Data excerpts:
Segment Open

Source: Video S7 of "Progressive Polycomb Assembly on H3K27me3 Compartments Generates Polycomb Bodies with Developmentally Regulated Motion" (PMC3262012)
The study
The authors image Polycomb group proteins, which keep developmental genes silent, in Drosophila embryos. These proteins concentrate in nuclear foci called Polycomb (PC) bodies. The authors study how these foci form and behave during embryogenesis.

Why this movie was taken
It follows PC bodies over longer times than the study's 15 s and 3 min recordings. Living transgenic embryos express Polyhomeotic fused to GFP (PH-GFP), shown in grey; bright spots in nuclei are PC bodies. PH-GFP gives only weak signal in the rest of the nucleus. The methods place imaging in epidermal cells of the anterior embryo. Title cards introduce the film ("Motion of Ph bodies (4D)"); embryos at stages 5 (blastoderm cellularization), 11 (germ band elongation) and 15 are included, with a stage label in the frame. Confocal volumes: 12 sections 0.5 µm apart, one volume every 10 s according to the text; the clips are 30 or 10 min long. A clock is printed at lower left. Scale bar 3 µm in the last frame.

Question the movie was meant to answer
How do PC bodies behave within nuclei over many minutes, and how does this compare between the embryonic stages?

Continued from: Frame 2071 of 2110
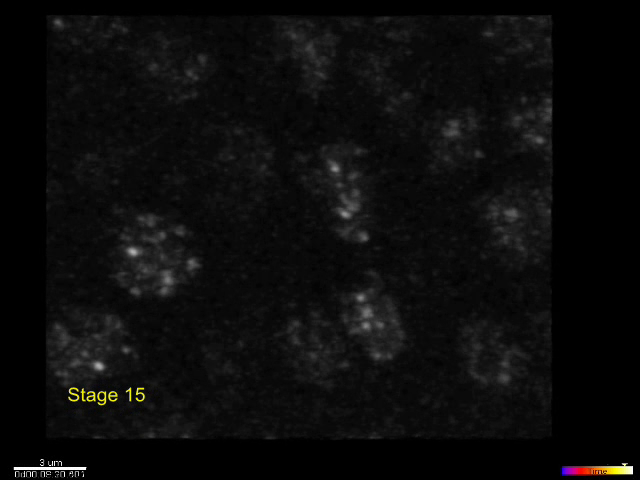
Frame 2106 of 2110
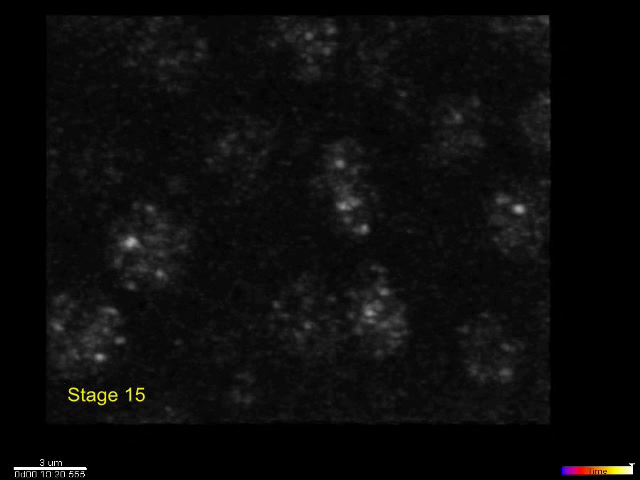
Over this last minute of the movie, the stage 15 epidermal nuclei mostly hold their main PC bodies in place while weaker foci come and go. The roundest nucleus keeps its brightest body on the same side, so the quarter turn noted earlier is not continuing. The central nucleus ends with its three main foci in the same order, despite dimming midway, with spacing changes of about 0.2 µm or less. This fits PRC1-bound loci jiggling on tethered chromatin.

The row of foci below the central nucleus blurs and re-forms as a different cluster, and near the field edge a central focus fades and a compact bright one returns. Both happen as the embryo lurches by nearly 1 µm and settles back within about half a minute, so a brief change of depth explains them better than PRC1 disassembly and reassembly.

Across the stages, PC bodies persist as a population in interphase, but their mobility falls. In this recording, neighbouring bodies shift relative to each other by a median of about 0.2 µm in 10 s, against about 0.3 µm at stage 11 and 0.4 µm at stage 5. Progressive tethering of silenced chromatin is the likely reason, although each figure comes from one embryo in projection. No lasting fusion is proven.

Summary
Polyhomeotic (PH), a PRC1 subunit, gathers on silenced chromatin to form PC bodies, so body motion should largely report chromatin motion plus movement of the whole nucleus. In the stage 5 blastoderm (30 and 10 min clips), nuclei held small or compound bodies over a PH haze. Clustered foci tightened and opened within tens of seconds to minutes, while larger bodies mostly kept their territories and the tissue carried nuclei several micrometres.

At stage 11, interphase bodies were compact and discrete, and nearby ones still approached and parted over 10 min, though less far per volume. Some cells lost their bodies between about 6 and 21 min, apparently in mitosis; small, smooth probable daughter nuclei appeared from about 17.5 min and had regained few foci by the end.

At stage 15, one nucleus kept its dominant body near the same end for nearly 30 min, and a second recording (about 10 min) showed mostly steady bodies and one that travelled round its nucleus. Tethered chromatin, nuclear rotation and deformation probably all contributed.

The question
PC bodies persist as a population through interphase at all three stages, mostly moving locally and reversibly; no lasting fusion is proven (stage 5: frames 476–771; stage 11: 1306–1446; stage 15: 1591–2106).

Their mobility falls with stage. In the close-up clips, neighbouring bodies shifted relative to each other by a median of about 0.4 µm per 10 s at stage 5, 0.3 µm at stage 11 and 0.2 µm at stage 15. Using neighbouring bodies cancels shared tissue drift. The companion PC-GFP movie ranks the stages in the same order, so this is unlikely to be peculiar to PH or to one embryo. Projection in depth, nuclear rotation, differing contrast and few embryos leave the absolute values uncertain, and the movie does not show what tightens the constraint. Three-dimensional tracking relative to each nucleus would settle the values.

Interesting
1. Bodies disappear and re-form around apparent mitosis at stage 11 (frames 776–1145). In other Drosophila cells only 0.4–2% of PC or PH stays chromatin-bound in metaphase (PMC3527277), so daughters must reload most PRC1, with chromatin marks perhaps preserving target identity. I am fairly sure of the loss, less sure of lineage. Imaging PH-GFP with a histone marker and a nuclear envelope marker would time release and reloading.

2. Compound bodies open into rods or pairs and close again (frames 476–771, 1149–1446), and a stage 15 body doubles repeatedly without leaving its place (frames 1681–1777). Linked loci or homologues may associate reversibly within a flexible cluster. Confidence is moderate, because rotation in depth could mimic it. Labelling two Polycomb targets, or both homologues, in live embryos with faster volumes would distinguish these.

3. In one stage 15 nucleus, the brightest body travels steadily about a quarter turn round the nucleus within about 3 min, then stays put (frames 1905–2106). The whole nucleus may have turned, perhaps through cytoskeletal forces. I am fairly confident it is one body, less so that the nucleus turned. Co-imaging a nuclear pore or heterochromatin landmark would test rotation; perturbing microtubules or actin would test its cause.

Segment Closed

◆ EXERCISE REQUIREMENTS ◆
In the entries above, find every line with the word "study" and list it.

◆ TASK RESULT ◆
The study
The authors image Polycomb group proteins, which keep developmental genes silent, in Drosophila embryos. These proteins concentrate in nuclear foci called Polycomb (PC) bodies. The authors study how these foci form and behave during embryogenesis.
It follows PC bodies over longer times than the study's 15 s and 3 min recordings. Living transgenic embryos express Polyhomeotic fused to GFP (PH-GFP), shown in grey; bright spots in nuclei are PC bodies. PH-GFP gives only weak signal in the rest of the nucleus. The methods place imaging in epidermal cells of the anterior embryo. Title cards introduce the film ("Motion of Ph bodies (4D)"); embryos at stages 5 (blastoderm cellularization), 11 (germ band elongation) and 15 are included, with a stage label in the frame. Confocal volumes: 12 sections 0.5 µm apart, one volume every 10 s according to the text; the clips are 30 or 10 min long. A clock is printed at lower left. Scale bar 3 µm in the last frame.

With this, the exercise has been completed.